George II charged Watson with making a military survey of the Highlands under the command of the Duke of Cumberland. Among Watson’s assistants was General William Roy who was commissioned to carry out a military survey of the Scottish highlands. Roy was an ideal choice; he possessed great skill, tenacity and vision and was ably supported by his army staff. At that time, ground surveying was carried out by the technique of triangulation and with the consequent need for the actual paper maps to be completed by draughtsmen, engravers and tracers, the whole procedure was very labour intensive.

The speaker said that General Roy worked assiduously on the project and although he died in 1790 his influence continued. In the early 1800s comprehensive maps of both Kent and Essex were produced. The Hampshire map was completed by 1810 and by about 1820 around one third of England and Wales had been mapped at the one inch to one mile scale. By the 1840s the whole of the area south of Preston/Hull had been mapped.

From 1791, the Survey had been housed in offices in the Tower of London. However, in 1841 a disastrous fire destroyed the Mapping Office and the Ordnance Survey was moved to Southampton. The building selected was an empty cavalry barracks in The Avenue, used latterly as a Royal Military Asylum for the orphans of soldiers. In the early years at Southampton, the unit comprised mostly army personnel of whom there were some 130 in the main offices and about 600 carrying out field survey work. (Since 1983 the unit has been staffed totally by civilians).

The speaker said that during the second half of the nineteenth century, mapping continued, being now controlled from Southampton. The need for maps constantly expanded, both in scope and in scale, e.g. for the various needs of land registry, shipping and railways.) Techniques for improving printing, photography and lithography were continually being developed.

The twentieth century and World War I brought fundamental changes to the organisation. Most of the army personnel were required for active service and more civilians were employed which, for the first time, included the introduction of women. The provision of public maps was discontinued and all resources were made available to produce maps for the army. During this period some 32 million maps were produced for the military, including large numbers of trench maps which were required at short notice.

The Ordnance Survey suffered major staff cuts immediately following World War I but, during the interwar years, capitalized on the burgeoning leisure industry by providing maps for walkers, cyclists and motorists. Nevertheless, by 1936 the Davidson Committee recommended that additional staff should be employed to take care of the backlog that had occurred.

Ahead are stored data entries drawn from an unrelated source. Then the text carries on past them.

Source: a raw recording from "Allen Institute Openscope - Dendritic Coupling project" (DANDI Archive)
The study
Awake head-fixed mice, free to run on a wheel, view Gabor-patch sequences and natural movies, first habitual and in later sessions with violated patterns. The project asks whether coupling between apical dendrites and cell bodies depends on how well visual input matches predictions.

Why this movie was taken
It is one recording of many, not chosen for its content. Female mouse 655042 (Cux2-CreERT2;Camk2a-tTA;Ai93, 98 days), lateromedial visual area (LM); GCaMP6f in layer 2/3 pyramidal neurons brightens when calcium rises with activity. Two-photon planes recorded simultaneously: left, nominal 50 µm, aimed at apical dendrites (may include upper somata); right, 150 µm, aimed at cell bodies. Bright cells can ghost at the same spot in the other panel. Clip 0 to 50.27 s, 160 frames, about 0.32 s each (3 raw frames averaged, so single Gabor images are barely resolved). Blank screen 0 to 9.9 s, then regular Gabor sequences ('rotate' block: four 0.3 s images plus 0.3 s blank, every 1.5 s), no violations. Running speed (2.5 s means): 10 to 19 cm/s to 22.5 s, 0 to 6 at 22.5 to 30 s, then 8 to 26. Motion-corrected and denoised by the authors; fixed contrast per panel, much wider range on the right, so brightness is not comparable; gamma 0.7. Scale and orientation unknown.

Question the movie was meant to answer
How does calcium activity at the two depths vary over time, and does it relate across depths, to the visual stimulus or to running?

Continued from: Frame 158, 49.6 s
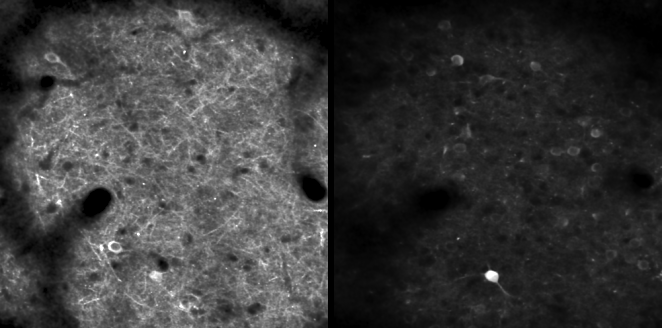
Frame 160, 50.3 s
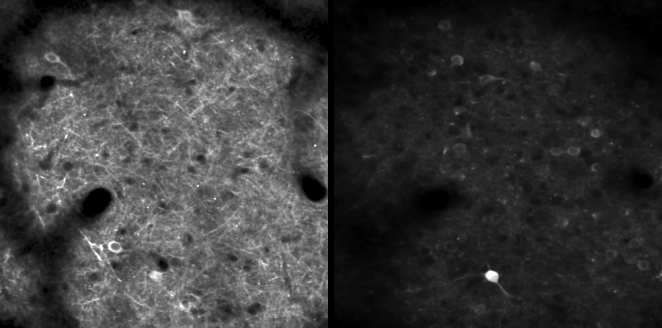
The branched dendrite beside the shallow ring-shaped soma becomes active again, as it did near 37.0 s. Its straight shaft and side branch, faint at 49.6 s, brighten together by 50.0 s and stay bright at 50.3 s, while that soma stays steady. The side branch now reaches the spot that was already bright at 49.6 s. That spot has also flared when this dendrite stayed dim, so it could be a bouton touching it, or a place where local calcium entry precedes wider spread.

Near the tissue edge, activity passes between branches. One piece dims by 50.0 s as an L-shaped piece and a curved neighbour brighten; both then ease slightly by 50.3 s. Such staggering suggests several cells or local dendritic events, not one spike invading a whole tuft. The short deep process below the edge also peaks at 50.0 s and is lower at 50.3 s, in step with the L-shaped piece. The shallow plane directly above it barely changes, so it is not a ghost, and a link to these branches gains some support.

The repeatedly active deep soma keeps clearing calcium while a smaller neighbour brightens and peaks at 50.0 s. These rises come late in the sequence that should begin near 48.9 s, during running, but neither has recruited activity reliably, and no connection across depths has been demonstrated.

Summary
Layer 2/3 pyramidal neurons in LM combine local, visual and feedback inputs. Spikes or dendritic events let calcium in, and it is cleared within a few frames in fine branches and, after a brief event, in some somata too. Activity was sparse and mostly staggered. During the blank, a deep arbor and several faint somata lit up together (1.6 to 1.9 s), then other somata and a straight shallow dendrite (2.2 to 3.2 s). After the Gabors began at 9.9 s, most deep somata stayed dim. One deep neuron, already active at 8.2 s, peaked at 12.0, 13.3, 16.4, 17.4, 21.8, 29.1, 32.6, 37.3, 40.2, 43.3 and 49.0 s. The shallow plane showed brief, multi-branch events at 29.7, 37.0 and 43.0 s and branch activity near the tissue edge and beside the ring-shaped soma from 49.3 to 50.3 s. One intensely bright soma was steady until it brightened briefly at 48.7 to 49.0 s.

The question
The movie answers partly. Calcium varies sparsely and mostly asynchronously at both depths, with occasional shared bursts (1.9, 37.0 and 43.0 s).

A depth relation is supported for one pair. A small deep process and three offset shallow spots rose and fell together at 13.0, 16.8, 47.1 and 48.4 s, and weakly at 20.9 s (correlation about 0.9, against at most 0.24 after shifting one trace in time). No connecting branch is visible. Weaker candidates are a second spot pair at 41.1 s, a deep soma and shallow segment at 38.3 to 38.6 s, and a deep process below the edge branches at 49.6 to 50.3 s. The main deep soma had no demonstrated dendritic partner; its shallow ring was probably a ghost. In layer 5 of V1, by contrast, tuft events almost always had a somatic counterpart (PMC6974354).

Visual locking was not shown. The main soma peaked 0.4 to 0.8 s after four successive onsets (12.0 to 16.4 s) but later lost that timing. Over the clip, new events began no more regularly within the 1.5 s cycle than shuffled events. Running was not clearly related: new events were about as frequent when the mouse was slow (22.5 to 30 s) as in faster stretches, which were themselves both quieter and busier. A uniform baseline rise of 2 to 3% at both depths towards 30 s fell as running resumed and may be blood volume or focus rather than firing. Weak effects would need averaging over many trials.

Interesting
1. The intensely bright soma is functional. Here it brightened by about a fifth at its unclipped edge at 49.0 s, and in another recording from the same day, during natural movies, what appears to be the same soma fired several large transients into its dendrites. Its shallow ghost is filled to the centre, so the nucleus may contain indicator, which elsewhere goes with altered calcium signals (PMC9699699). I am fairly confident that it responds, less so that it is healthy. Unclipped traces across both stimuli, with nuclear-to-cytoplasmic signal, would test this.

2. The deep process and its three shallow spots could be one apical dendrite or one axon crossing both planes. I am moderately confident that they share a cell; their offset rules out simple ghosting, but the pair was picked out by eye. Whole-session correlation against time-shifted controls, plus a z-stack tracing the process, would test it.

3. The branched dendrite beside the shallow soma lit up at 37.0 and 50.0 s while that soma stayed steady. A spot its side branch reaches was bright just before the second event, but it also flared without the branch near 18.7, 25 and 45 s. A separate bouton is therefore at least as likely as local calcium spreading into the branch, and confidence is low. Faster imaging of the spot, branch and traced parent soma, with NMDA receptors blocked, would help.

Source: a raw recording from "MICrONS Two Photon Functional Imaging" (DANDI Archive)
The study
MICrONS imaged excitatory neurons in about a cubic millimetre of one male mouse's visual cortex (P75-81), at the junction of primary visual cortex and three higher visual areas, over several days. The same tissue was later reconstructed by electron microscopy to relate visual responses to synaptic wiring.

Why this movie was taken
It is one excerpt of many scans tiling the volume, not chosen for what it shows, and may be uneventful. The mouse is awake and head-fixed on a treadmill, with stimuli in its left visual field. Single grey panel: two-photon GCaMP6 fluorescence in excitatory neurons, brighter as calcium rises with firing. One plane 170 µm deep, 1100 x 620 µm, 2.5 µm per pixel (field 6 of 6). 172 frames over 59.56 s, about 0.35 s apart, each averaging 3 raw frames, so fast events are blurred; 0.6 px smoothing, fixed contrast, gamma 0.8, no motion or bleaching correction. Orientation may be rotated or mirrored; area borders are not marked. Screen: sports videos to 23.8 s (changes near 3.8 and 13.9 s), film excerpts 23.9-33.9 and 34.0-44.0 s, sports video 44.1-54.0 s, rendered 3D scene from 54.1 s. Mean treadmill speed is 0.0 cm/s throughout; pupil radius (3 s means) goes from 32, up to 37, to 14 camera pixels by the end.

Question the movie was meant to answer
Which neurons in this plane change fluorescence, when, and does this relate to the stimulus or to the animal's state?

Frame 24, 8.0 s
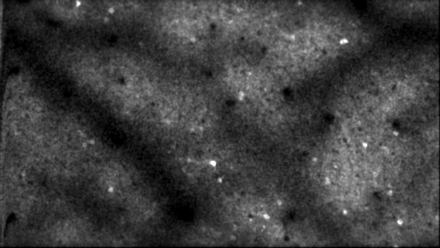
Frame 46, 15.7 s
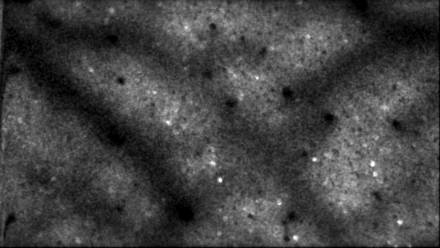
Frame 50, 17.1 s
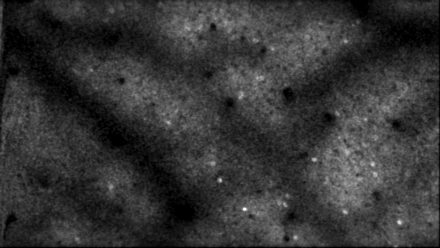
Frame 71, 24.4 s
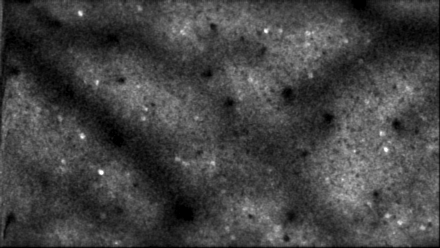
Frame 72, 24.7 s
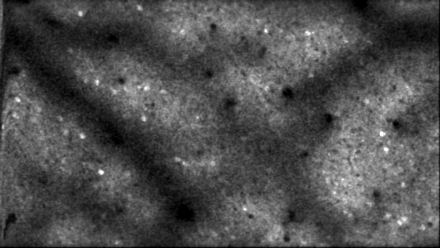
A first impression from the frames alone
The same widely spaced neurons are active in two separate epochs, in different clips. At about 8-14 s (sports) several somata are bright: the inner-edge, upper-centre and deep cells of the densest patch, the cell below the central cluster and the upper-patch cell at the vessel shadow. All five appear again in the same places at about 31-36 s (film). In between, at 20-28 s, most are weak or lost and other cells dominate. Onsets within each epoch are staggered and durations differ. The notes follow these cells one by one and do not connect the epochs. Inference: a loose assembly may be re-engaged by shared features or recurrent wiring, independent of clip identity, as reported for visual cortical ensembles in other work. The cells were chosen after viewing, so chance overlap is a real alternative.

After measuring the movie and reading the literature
Five neurons bright together twice; chance not excluded
Five scattered visual-cortex neurons of one mouse were bright together in two separate spells of a few seconds during different film clips, but many pairs of moments in the same minute share as many cells, so the match gives no good reason to call the five a group, although one minute is too short to rule that out.

The question is whether five widely spaced neurons, bright during a sports clip and again during film clips, are an assembly re-engaged regardless of the screen. The sighting is right for 5 of 5 cells in this one movie. The assembly is not supported, and this minute of data cannot exclude it.

The decisive tests could not be run: following the five through the full scan and its spontaneous period, and looking up their synapses. My correction for having chosen the windows is also powerless for so few cells; planting the real five in shuffled data was detected in 0-2% of runs.

What is seen: five stable somata with mean signals of 6 to 20 noise SD at 8-14 s, near baseline on average at 20-28 s, and 8 to 16 SD at 31-36 s. All five are together above 5 SD only within 8.4-11.1 and 32.4-35.9 s. One member is weak: the vessel-shadow spot is two touching cells, and the one that returns later was only fading in the first epoch. Drift is at most 0.2 px. Neither drift nor frame averaging would create events at five distant somata, and three times more averaging keeps all five. The short excerpt and hand-picked windows could create the pairing.

Is the overlap unusual? Of 859 candidates, 75 and 57 are bright in the two epochs and 8 in both, against 5.0 expected (p = 0.11). All eight are quiet between, against about three under independent shifts, which is a nominal excess (p = 0.002-0.018), with similar local results for other statistics (p = 0.015-0.045). But the windows were picked because they matched. Within the same movie 9-12% of whole-raster rotations (3-3.5% at a stricter limit) and 5-18% of 406 window pairs do as well. So overlap of this size is uncommon to ordinary here, not exceptional.

Do the five cohere otherwise? Outside the epochs their mean correlation is 0.03, like random active quintuples, though single pairs range from -0.31 to 0.64. Onset order differs between epochs, and activity crosses clip borders. Pupil and plane brightness give no shared state. In one movie with the same vessels no more than three of five were together, but identities are not secured.

I favour selection from many sparse responses (65%), then shared visual features (22%). Cause is inferred, not shown. Sparse, repeated movie episodes (PMC8397750) and properly tested recurring ensembles (PMC8376248) are known; the source passages read do not analyse this.

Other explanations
1. Visual features shared by the two clips (about 22%): for, natural movies, cell-specific events, a local excess over independent shifts; against, spells cross clip borders and the five dissociate in later clips. Needs the clips and eye position; not run.
2. Small recurrently wired assembly (about 8%): for, 5 of 5 together in only these two spells, local p = 0.002-0.045; against, no excess correlation outside them, different onset order, one member only a fading tail in the first epoch; in rec_15988240 never more than 3 of 5 together, identities unsecured. No synapse looked up; detection power poor.
3. Arousal or plane-wide brightening (about 3%): pupil about 37 to 25 px in epoch 1 and about 19 in epoch 2, ordinary plane brightness, overlap survives plane-signal removal. It does make a false recurrence elsewhere: 25 versus 40 s, 20 cells, p = 0.015, gone after removal.
4. Imaging or processing artefact (about 2%): see drift and saturation. Averaging 3 raw frames and 0.6 px smoothing blur onset order and mix the touching vessel pair, but cannot create separate multi-second events at five distant somata; averaging three times more keeps 5 of 5. The 60 s excerpt and hand choice of windows could create the apparent pairing, which is explanation 1 above. Raw frames not available.

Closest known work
Nearest: PMC8376248 (opened by passages): layer 2/3 pyramidal ensembles in awake mouse visual cortex, detected with circular-shift surrogates, recurring within and across days. Same: cell type, layer, style of null. Differs: statistically detected over minutes with gratings or a static screen; here five hand-picked cells in two spells. What is left as new is only the untested possibility of re-engagement by unrelated film clips in a mouse with a wiring map.
PMC8397750 (opened by passages): V1 layer 2/3 responses to a natural movie are sparse episodes, several per neuron, shared among neurons; the ordinary reading. Differs: repeated clip; spiking episodes of median 0.66 s, while fluorescence spells here last seconds.
PMC11981947 (opened by passages): same MICrONS data; similarly responding neurons preferentially connect. Differs: signal correlations over many clips.
PMC11981939 (opened by passages): source.
PMC11015011, PMC10774145 (abstracts only): background.

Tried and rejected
- Population-vector similarity with independent shifts: p < 0.001 for standardised traces, but centring makes the null strongly negative and the effect disappears for log traces (p = 0.29); listed as evidence against, given little weight. That pass had also missed the upper-centre cell (4.2 px from nearest peak); replaced in a check.
- '3 other cells against 2.7 expected' once the five are removed: biased low because the picks are taken out; not used.
- Selection-corrected maximum over window pairs: non-significant with plane removal but powerless for five cells, so not used as evidence of chance.
- Same cells in rec_15988240: vessels match (best-quadrant r 0.97 coarse, 0.78 fine) but cell patches only 0.31-0.58 with inconsistent offsets, upper-centre re-placed by hand. Pair-correlation transfer r 0.02 has no positive control. Both only weak.
- Same-window counts in other movies: no matched stimulus, mixed directions; background only.

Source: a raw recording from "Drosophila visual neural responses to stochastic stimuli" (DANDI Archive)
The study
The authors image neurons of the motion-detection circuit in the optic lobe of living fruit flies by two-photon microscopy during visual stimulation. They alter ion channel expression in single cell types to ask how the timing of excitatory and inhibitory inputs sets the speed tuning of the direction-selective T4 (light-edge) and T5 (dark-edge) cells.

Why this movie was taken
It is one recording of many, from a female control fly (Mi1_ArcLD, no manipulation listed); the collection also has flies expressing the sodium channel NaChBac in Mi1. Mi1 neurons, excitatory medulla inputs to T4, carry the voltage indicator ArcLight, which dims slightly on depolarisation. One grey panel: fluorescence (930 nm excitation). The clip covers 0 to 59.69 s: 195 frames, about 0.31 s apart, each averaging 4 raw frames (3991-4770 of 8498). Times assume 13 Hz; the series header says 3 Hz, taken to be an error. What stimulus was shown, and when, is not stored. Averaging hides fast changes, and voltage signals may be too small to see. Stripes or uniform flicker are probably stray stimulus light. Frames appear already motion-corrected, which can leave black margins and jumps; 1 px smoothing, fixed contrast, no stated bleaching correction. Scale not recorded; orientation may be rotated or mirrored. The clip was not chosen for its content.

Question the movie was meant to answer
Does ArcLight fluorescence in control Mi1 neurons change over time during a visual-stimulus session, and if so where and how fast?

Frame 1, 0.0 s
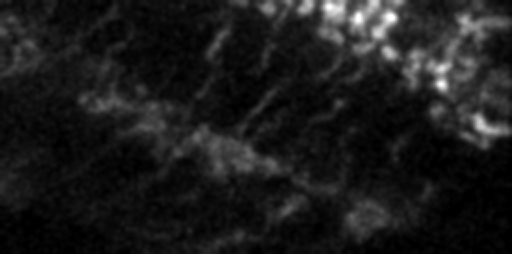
Mi1 neurons carry the ON signal through the fly's medulla, one per visual column. In other work, light makes photoreceptors inhibit L1, which then releases less inhibitory glutamate onto Mi1, and GABAergic inhibition also shapes the response (PMC6845231). Mi1 therefore depolarises at a light increment and releases acetylcholine onto T4 dendrites in layer M10. T4 compares this excitation with differently timed inputs, so the duration of the Mi1 response helps set which speeds T4 prefers. This control fly should show the unmanipulated voltage response, against which NaChBac-expressing Mi1 can be judged.

ArcLight sits in the membrane and outlines the cells' architecture here. Thin, roughly parallel processes, probably Mi1 neurites following the columns, cross dark neuropil between bright arbor clusters and a dimmer band where many arbors merge. Fainter fibres continue beyond the band toward a third, diffuse strip of membrane. Mi1 has arbors in M1, M5 and M9/10 (PMC6845231), and other control flies in this dataset show the same bright cluster, middle band and faint third layer, so the band is probably M5. Orientation is not recorded, so the clusters could be M1 or M9/10. The ring-like profile near the band's end may be a cell body or a column-sized arbor cut across; similar rings lie within the band in other control flies.

The clip opens mid-recording, so the cells may already be adapted to stimulation. Brightness in one frame mainly reflects the amount of labelled membrane and indicator expression, so the bright clusters need not be more hyperpolarised than the band. This frame provides only the baseline for later dimming or brightening.

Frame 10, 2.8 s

World War II presented major challenges to the organization, which were exacerbated in November 1940 by major fire and the destruction of buildings resulting from an air raid centered on the town. Alternative accommodation was found so the work of the Ordnance Survey continued. A prime requirement in the later stages of the war was the provision of 120 million maps mainly for the ‘D-Day’ invasions. In 1969 Southampton once again became the HQ of the Ordnance Survey when Queen Elizabeth opened new offices at Maybush.

However ‘change’ seems to continue at a faster rate than ever. The advent of aerial photography, modern electronics; digitization and satellite navigation technology has revolutionized map making, consequently leading to the redundancy of all but 80 of the 6500 trigonometric points built between 1936 and 1962. Currently only 7% of maps are produced on paper. The Ordnance Survey was again rehoused when the Maybush offices proved to be too large and unwieldy for modern use and were demolished. Brand new offices have been constructed at Adanac Park, Nursling, just off the M271 which opened in 2011.

This excellent talk was most impressive for the depth of knowledge of the speaker and the extreme professionalism of his presentation. The audience thoroughly enjoyed it, responding with a series of interesting questions and comments.

The next meeting of the Society will take place on Friday 31 October to be held in the Fuller-McLellan Hall at 7pm. Proceedings will start with a short AGM to be immediately followed by a presentation by members of ‘Remembrances of World War One through Family Recollections’.